Data entries:
——————
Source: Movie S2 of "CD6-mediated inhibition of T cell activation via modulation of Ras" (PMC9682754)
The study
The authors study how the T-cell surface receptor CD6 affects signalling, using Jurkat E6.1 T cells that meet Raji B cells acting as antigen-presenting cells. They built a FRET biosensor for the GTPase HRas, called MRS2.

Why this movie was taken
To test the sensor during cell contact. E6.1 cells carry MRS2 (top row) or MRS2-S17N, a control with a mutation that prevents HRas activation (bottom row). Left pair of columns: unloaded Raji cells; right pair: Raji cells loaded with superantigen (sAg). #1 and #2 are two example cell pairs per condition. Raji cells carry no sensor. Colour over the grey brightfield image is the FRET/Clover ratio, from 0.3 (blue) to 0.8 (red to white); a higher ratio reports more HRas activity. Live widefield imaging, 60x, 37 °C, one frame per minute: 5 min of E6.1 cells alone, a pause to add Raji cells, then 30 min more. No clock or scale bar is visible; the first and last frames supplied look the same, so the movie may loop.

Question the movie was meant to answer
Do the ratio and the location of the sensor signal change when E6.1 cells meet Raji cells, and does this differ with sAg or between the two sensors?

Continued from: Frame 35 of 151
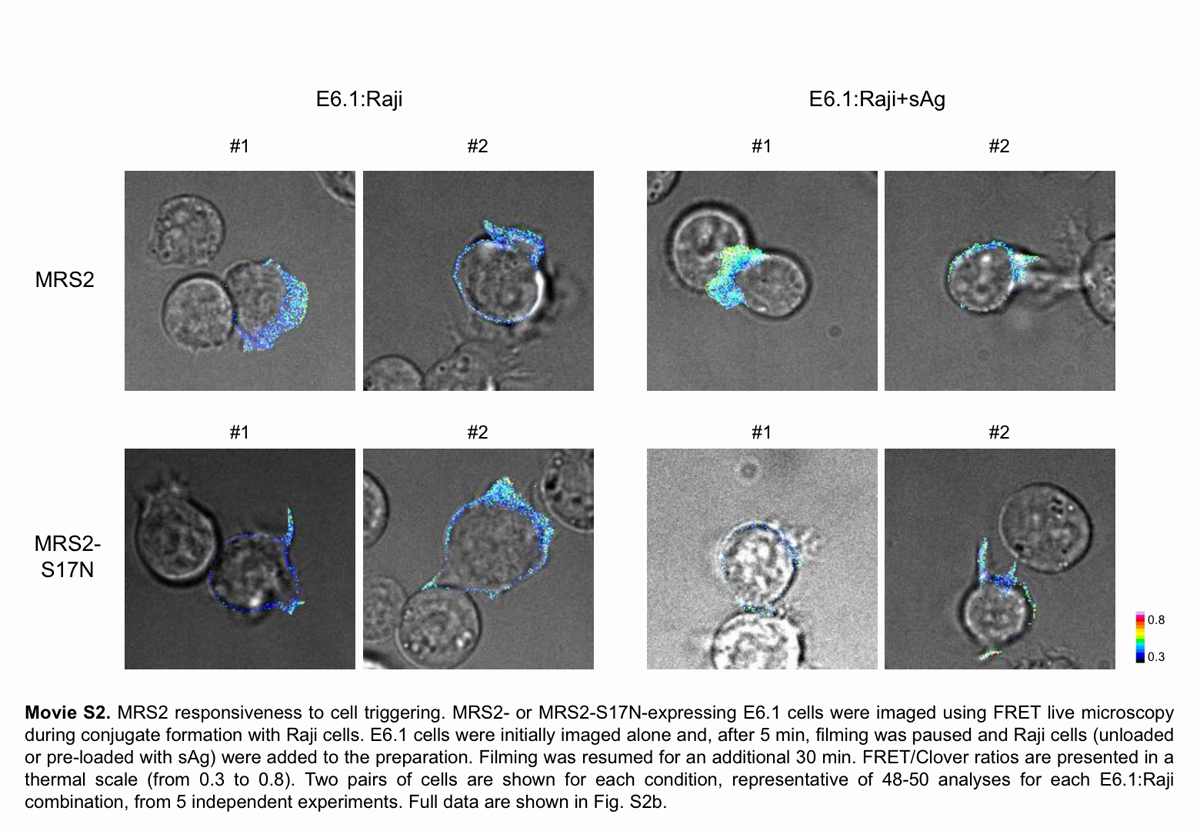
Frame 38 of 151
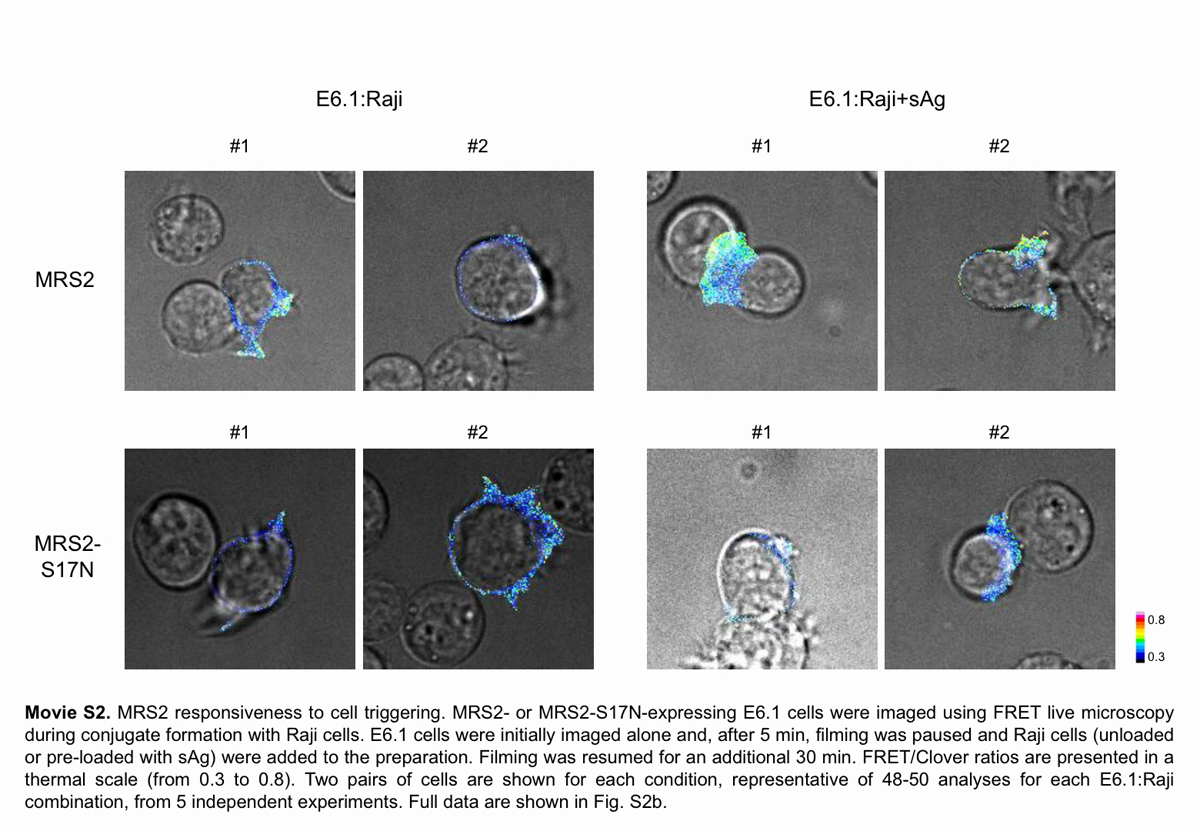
Superantigen contacts now let the two sensors be compared directly: S17N and MRS2 both build folded membrane against a Raji partner, but only MRS2 carries a raised ratio there, and for the moment that rise has weakened. The second S17N sAg cell replaces its narrow arms with a thick, low-ratio band along its Raji neighbour, near 0.38. The first MRS2 cell fuses its two lobes into a broad cap wrapping the contact. Much of the cap is low-to-middle, and its typical ratio has slipped from 0.48 at first spreading to about 0.44; only one corner on the Raji side stays at middle-to-high values. Shared actin spreading probably gathers both sensors. The cap may be bringing in inactive HRas with fresh membrane faster than the receptor can load it with GTP.

The second MRS2 sAg cell elongates and opens two flaps toward its neighbour, one reaching middle-to-high ratios. No rise came with first touch, so triggering may have lagged, although this cell raised its ratio untouched before.

Without sAg, the first MRS2 cell collapses its crescent into two pointed processes, and the second resorbs its ruffles and rounds up at low ratios. Contact-focused sensor is not sustained there.

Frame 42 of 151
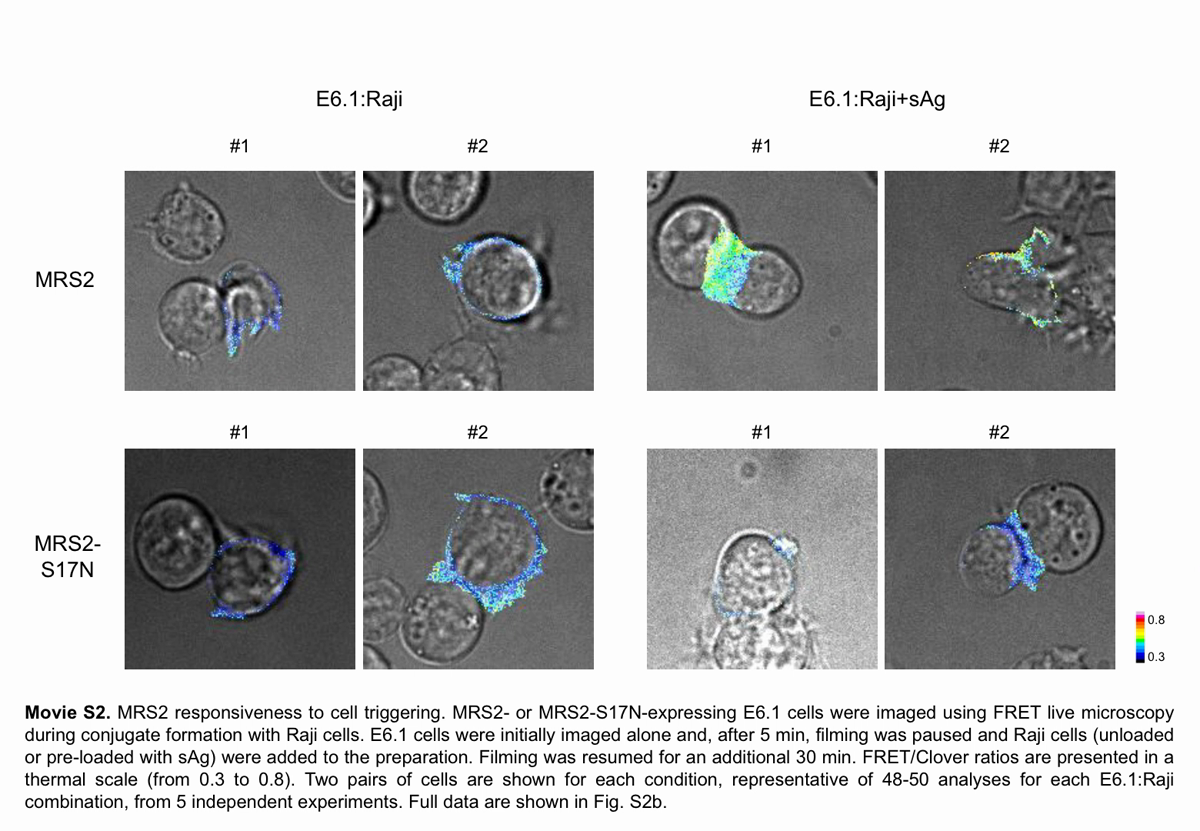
HRas activity recovers and passes its earlier level at the first sAg MRS2 cell's synapse while the contact consolidates. The T cell tapers toward the Raji cell, and its irregular cap tightens into a broad band. The ratio there climbs within one imaging step from about 0.44 to 0.49, with more high values along the Raji-facing edge. Sustained receptor triggering probably keeps GTP loading ahead of hydrolysis.

The second S17N sAg cell presses a similar but narrower band against its partner and stays low, so flattening membrane at a synapse does not by itself raise the ratio. The second sAg MRS2 cell thins its flaps at the contact while middle-to-high values extend along one flank, so its elevation is less synapse-restricted.

Without sAg, the second S17N cell moves its folds from one side to the Raji cell it has been touching, reaching low-to-middle ratios. Focusing thus needs neither superantigen nor HRas activation, and such modest ratios lie within background. The first unloaded MRS2 cell's process tips fall back toward low.

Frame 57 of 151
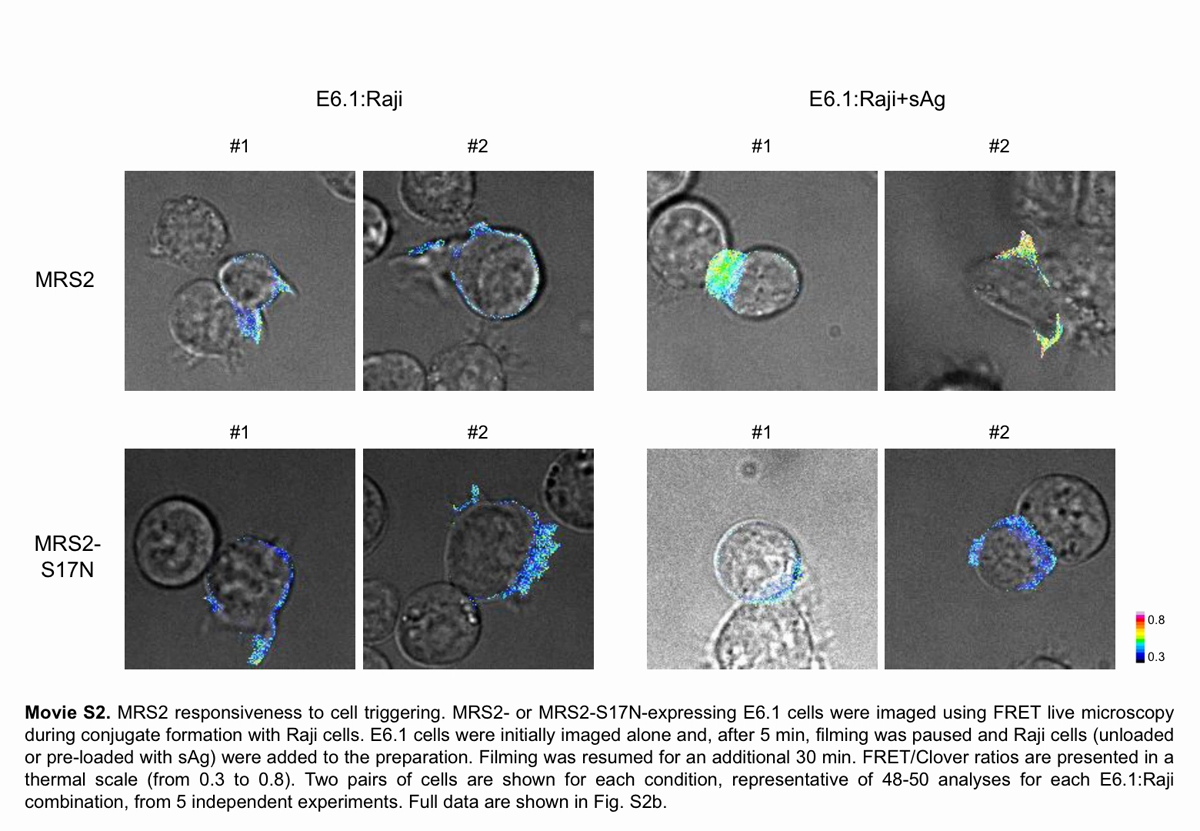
Superantigen contacts are now sustaining HRas activity, while contacts without it fail to hold sensor-bearing membrane. The first sAg MRS2 cell rounds up and compacts its band into a shorter cap. Its ratio is not steady: it dips near frame 46, reaches middle-to-high values across most of the cap near frame 54 and is back at middle with higher flecks a minute later, always above its resting level. The second withdraws signal from its rear flank and concentrates it along the Raji-facing edge and in two corner protrusions, which climb to high ratios. Its elevation, which I called less synapse-restricted, is therefore now contact-oriented, although thin protrusions may exaggerate the ratio.

S17N sAg cells stay low: the first settles a patch against its Raji cell, while the second keeps its contact but spreads ruffles around its sides. S17N may destabilise focusing by sequestering exchange factors, but two cells cannot show this.

Without sAg, the second S17N cell soon moves its folds off the Raji contact to a free side, so its focusing was transient. The second MRS2 cell extends toward a neighbour, then largely retracts, staying mostly low; adhesion without receptor triggering probably gives actin no lasting direction.

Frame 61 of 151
——————
What is needed -
Write the records out again in full, exactly, and skip every picture.

Finished task -
Source: Movie S2 of "CD6-mediated inhibition of T cell activation via modulation of Ras" (PMC9682754)
The study
The authors study how the T-cell surface receptor CD6 affects signalling, using Jurkat E6.1 T cells that meet Raji B cells acting as antigen-presenting cells. They built a FRET biosensor for the GTPase HRas, called MRS2.

Why this movie was taken
To test the sensor during cell contact. E6.1 cells carry MRS2 (top row) or MRS2-S17N, a control with a mutation that prevents HRas activation (bottom row). Left pair of columns: unloaded Raji cells; right pair: Raji cells loaded with superantigen (sAg). #1 and #2 are two example cell pairs per condition. Raji cells carry no sensor. Colour over the grey brightfield image is the FRET/Clover ratio, from 0.3 (blue) to 0.8 (red to white); a higher ratio reports more HRas activity. Live widefield imaging, 60x, 37 °C, one frame per minute: 5 min of E6.1 cells alone, a pause to add Raji cells, then 30 min more. No clock or scale bar is visible; the first and last frames supplied look the same, so the movie may loop.

Question the movie was meant to answer
Do the ratio and the location of the sensor signal change when E6.1 cells meet Raji cells, and does this differ with sAg or between the two sensors?

Continued from: Frame 35 of 151
Frame 38 of 151
Superantigen contacts now let the two sensors be compared directly: S17N and MRS2 both build folded membrane against a Raji partner, but only MRS2 carries a raised ratio there, and for the moment that rise has weakened. The second S17N sAg cell replaces its narrow arms with a thick, low-ratio band along its Raji neighbour, near 0.38. The first MRS2 cell fuses its two lobes into a broad cap wrapping the contact. Much of the cap is low-to-middle, and its typical ratio has slipped from 0.48 at first spreading to about 0.44; only one corner on the Raji side stays at middle-to-high values. Shared actin spreading probably gathers both sensors. The cap may be bringing in inactive HRas with fresh membrane faster than the receptor can load it with GTP.

The second MRS2 sAg cell elongates and opens two flaps toward its neighbour, one reaching middle-to-high ratios. No rise came with first touch, so triggering may have lagged, although this cell raised its ratio untouched before.

Without sAg, the first MRS2 cell collapses its crescent into two pointed processes, and the second resorbs its ruffles and rounds up at low ratios. Contact-focused sensor is not sustained there.

Frame 42 of 151
HRas activity recovers and passes its earlier level at the first sAg MRS2 cell's synapse while the contact consolidates. The T cell tapers toward the Raji cell, and its irregular cap tightens into a broad band. The ratio there climbs within one imaging step from about 0.44 to 0.49, with more high values along the Raji-facing edge. Sustained receptor triggering probably keeps GTP loading ahead of hydrolysis.

The second S17N sAg cell presses a similar but narrower band against its partner and stays low, so flattening membrane at a synapse does not by itself raise the ratio. The second sAg MRS2 cell thins its flaps at the contact while middle-to-high values extend along one flank, so its elevation is less synapse-restricted.

Without sAg, the second S17N cell moves its folds from one side to the Raji cell it has been touching, reaching low-to-middle ratios. Focusing thus needs neither superantigen nor HRas activation, and such modest ratios lie within background. The first unloaded MRS2 cell's process tips fall back toward low.

Frame 57 of 151
Superantigen contacts are now sustaining HRas activity, while contacts without it fail to hold sensor-bearing membrane. The first sAg MRS2 cell rounds up and compacts its band into a shorter cap. Its ratio is not steady: it dips near frame 46, reaches middle-to-high values across most of the cap near frame 54 and is back at middle with higher flecks a minute later, always above its resting level. The second withdraws signal from its rear flank and concentrates it along the Raji-facing edge and in two corner protrusions, which climb to high ratios. Its elevation, which I called less synapse-restricted, is therefore now contact-oriented, although thin protrusions may exaggerate the ratio.

S17N sAg cells stay low: the first settles a patch against its Raji cell, while the second keeps its contact but spreads ruffles around its sides. S17N may destabilise focusing by sequestering exchange factors, but two cells cannot show this.

Without sAg, the second S17N cell soon moves its folds off the Raji contact to a free side, so its focusing was transient. The second MRS2 cell extends toward a neighbour, then largely retracts, staying mostly low; adhesion without receptor triggering probably gives actin no lasting direction.

Frame 61 of 151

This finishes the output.